Background: Epilepsy is a serious and common neurological disorder threatening the
health of humans. Despite enormous progress in epileptic research, the anti-epileptic drugs present
many limitations. These limitations prompted the development of more safer and effective AEDs.
Methods: A series of N-substituted (Z)-5-(benzo[d][1,3]dioxol-5-ylmethylene)- 2-thioxothiazolidin-4-
one derivatives and 5-substituted-thioxothiazolidindione derivatives were designed, synthesized and
tested for anticonvulsant activity against maximal electroshock (MES) and subcutaneous pentylenetetrazole
(scPTZ). Neurotoxicity was determined by the rotarod test.
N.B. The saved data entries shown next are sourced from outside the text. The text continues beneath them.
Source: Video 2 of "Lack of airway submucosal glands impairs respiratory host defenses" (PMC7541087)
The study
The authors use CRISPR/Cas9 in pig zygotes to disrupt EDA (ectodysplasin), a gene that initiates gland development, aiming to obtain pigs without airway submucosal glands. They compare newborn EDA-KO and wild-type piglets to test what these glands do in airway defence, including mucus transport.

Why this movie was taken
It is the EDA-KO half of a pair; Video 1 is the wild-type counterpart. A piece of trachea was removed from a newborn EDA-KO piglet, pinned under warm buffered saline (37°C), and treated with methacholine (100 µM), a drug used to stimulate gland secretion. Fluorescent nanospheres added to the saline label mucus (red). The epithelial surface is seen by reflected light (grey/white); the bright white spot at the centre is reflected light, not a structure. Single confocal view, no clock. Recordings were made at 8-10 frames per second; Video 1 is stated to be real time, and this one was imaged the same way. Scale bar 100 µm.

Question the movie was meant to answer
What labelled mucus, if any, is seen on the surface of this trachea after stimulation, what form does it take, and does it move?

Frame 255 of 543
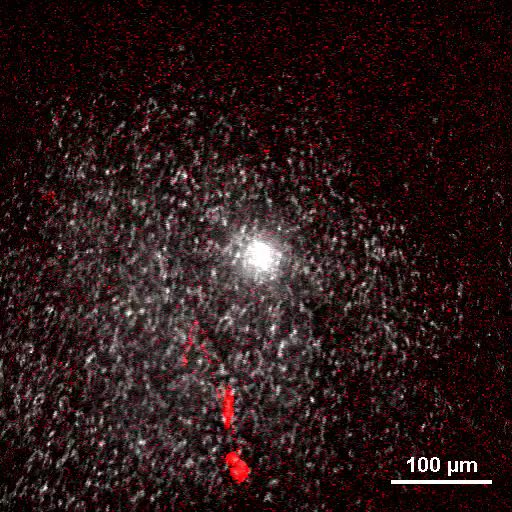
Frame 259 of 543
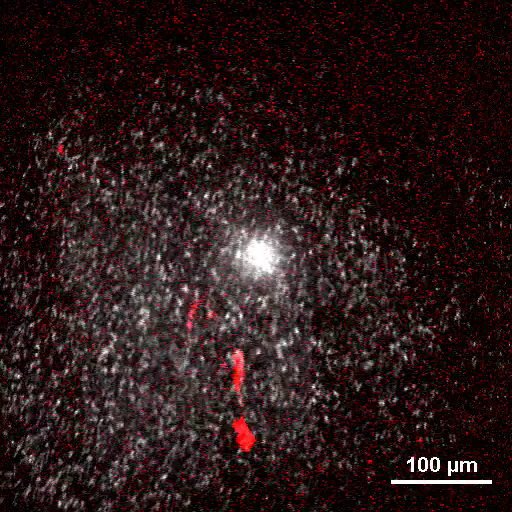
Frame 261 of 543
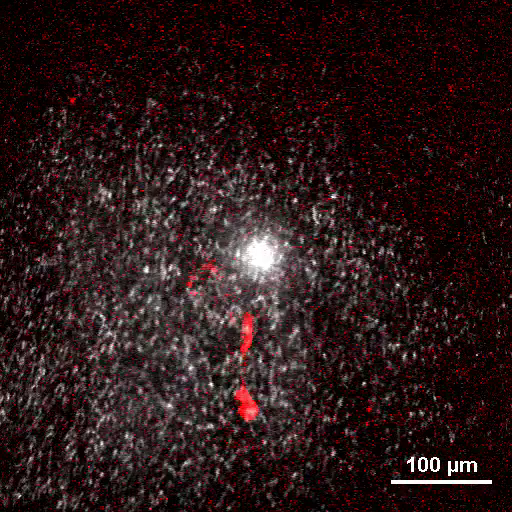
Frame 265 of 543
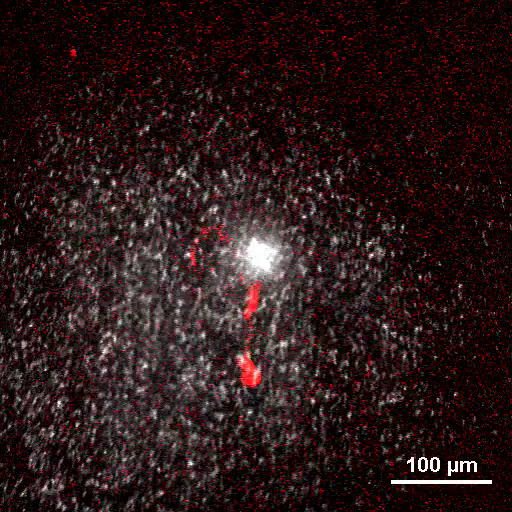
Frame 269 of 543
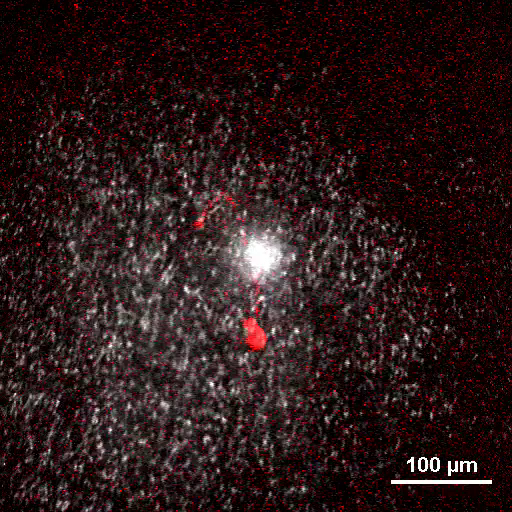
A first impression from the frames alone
Linked, strand-like mucus composite on a trachea meant to lack submucosal glands. Seen: thin threads, a rod about 40 µm long and a clump about 33 µm long cross together. A labelled thread bridges rod and clump most clearly at frames 261, 265 and 279, and their centres stay about 65-73 µm apart over about 340 µm of travel. Known: gland ducts are the usual source of strands in wild-type pig airways, but goblet-cell threads can also gather into larger assemblies. Inference: surface goblet mucus may have assembled upstream without glands. Residual glands, mucus from the cut tissue edge or stuck-together debris are alternatives. It is the one event here that does not fit a simple 'no glands, no strands' picture.

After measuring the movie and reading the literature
A small linked mucus-like chain without airway glands
On a piglet windpipe engineered to have no mucus glands, one small chain of thin threads, a rod and a clump drifted past as one piece; it may be mucus from surface cells gathered together, but nobody tested what it is made of, and the authors already report a few strands without glands.

What the object is made of was not tested and cannot be tested from this movie: there is no mucin or nuclear stain, no view of its origin, and no sections of this trachea. What follows is one event in one knockout explant.

The object itself is real. A labelled chain enters upstream at frame 243 and leaves by about 300-303. It has arched thin threads in front, a rod 40-46 µm long, a thin connecting thread and a clump 32-37 µm long. Rod and clump stay 58-70 µm apart, and the gap between them carries more label than any line beside it in 8 of 8 images tested. All 5 tracked pieces move at 260-328 µm/s, while 6 isolated dots move at 378-443 µm/s; the clump itself speeds up from 275 to about 330 µm/s. A physical link is the natural reading. The movie repeats each image about 3.6 times, so the evidence is some 16 images.

It is not a wild-type-like strand. It is at most 84 µm wide across the flow, and 0 of 152 images hold a continuous object 140 µm wide, against 85 of 194 in wild-type Video 1. The authors count only strands that touch two points 140 µm apart, so this one would not be counted. They also do not claim none: they write 'no or trivial numbers', and by eye 3 of 5 knockout pigs are above zero in Fig 6B. The first reader's claim that the event breaks the paper's picture is too strong.

Goblet mucus is the best guess. Knockout tracheas had no glands in 5 of 5 animals plotted, and their surface cells still contain both mucins. In gland-bearing piglets, small beads mark goblet threads that gather into assemblies and mark gland bundles poorly. Against this, published assemblies moved about 50 times slower and were mostly thinner, though not in submerged tissue. The clump is slightly brighter than its surround in reflected light in 4 late frames, which would suit shed cells, but comparable wild-type objects do this 13% of the time. Debris wrapped in mucus therefore remains a serious rival, and a missed gland a lesser one.

The other knockout explant movie has no moving composite, only a stationary line that builds up. It does not repeat the finding.

Nearest known work is PMC8620232; what is left as new is the gland-less setting, seen once. Staining collected pieces for MUC5AC, MUC5B and nuclei, with serial sections of the same trachea, would decide it.

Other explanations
1. Shed cells or debris from the cut or pinned edge, held by mucus: about 27%. For: single, compact event; explants are pinned. The clump's green (reflected) signal exceeds its surround by 6-14 grey levels in 4 of 4 late frames (283, 286, 290, 293), but by 0 at 279; the rod by about -1 to 2.5 in 283-293 and -6 at 279. The control weakens this: 13% of 216 wild-type objects of like size and 27% of 83 KO dots also exceed by 6 or more. So it is a weak hint. Against: flexible bead-covered threads look like mucus. Can coexist with goblet mucus.
2. Strand from a few missed glands: about 10%. For: some strands cross in 3 of 5 KO pigs by eye. Against: no glands in sections of 5 of 5 KO tracheas, which cannot exclude rare ones; the filmed trachea is not identified as sectioned.
3. Bead aggregate or fibre contamination: about 8%. For: saturated compact rod. Against: thin continuous threads.
4. Image artefact: under 1%. Repeats are playback duplicates; the pieces persist across distinct images.

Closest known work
Nearest: PMC8620232 (opened). Newborn piglet trachea: goblet threads under 2 µm collect fluorescent beads and join into thicker assemblies. Same: species, age, tissue, bead principle, threads plus thicker pieces. Differs: glands present, air-liquid interface on a tilt, about 6 µm/s. Left as new: only that a linked thread-rod-clump piece is seen on a trachea of a gland-less animal, 1 event.
PMC5596833 (opened): 40 nm beads and Alcian-blue gland bundles mark different mucus in wild-type piglets; no KO.
PMC10661087 (opened): model of gland strands sticking to tethered goblet threads; needs gland strands.
PMC9060506 (not opened, abstract): elastic strands in CF pigs, glands present.
PMC7541087 (opened): source paper; trivial strand numbers in KO, composite not described.

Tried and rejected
Treating 48 frames as independent: rejected, most are playback repeats. One-dot-per-frame speed estimate: only 1 usable pair; replaced by predicted-position tracking. 'The composite is reflective, so cellular': weakened by a wild-type and dot control. 'It contradicts Fig 6B': rejected, it fails the 140 µm rule and KO counts are not all zero. Video 4's line as a repeat: rejected, it does not move. 'It always moves slower than dots': weakened, the clump sped up to about 330 µm/s. Searches for follow-up in gland-less pigs found none describing this.

Results: Among them, the most potent 4e displayed high protection against MES-induced seizures
with an ED50 value of 9.7 mg/kg and TD50 value of 263.3 mg/kg, which provided 4e with a high protective
index (TD50/ED50) of 27.1 comparable to reference antiepileptic drugs. 4e clearly inhibits the
NaV1.1 channel in vitro. The molecular docking study was conducted to exploit the results.
Conclusion: Stiripentol is a good lead compound for further structural modification. Compound 4e
was synthesized, which displayed remarkable anticonvulsant activities, and the NaV1.1 channel inhibition
was involved in the mechanism of action of 4e.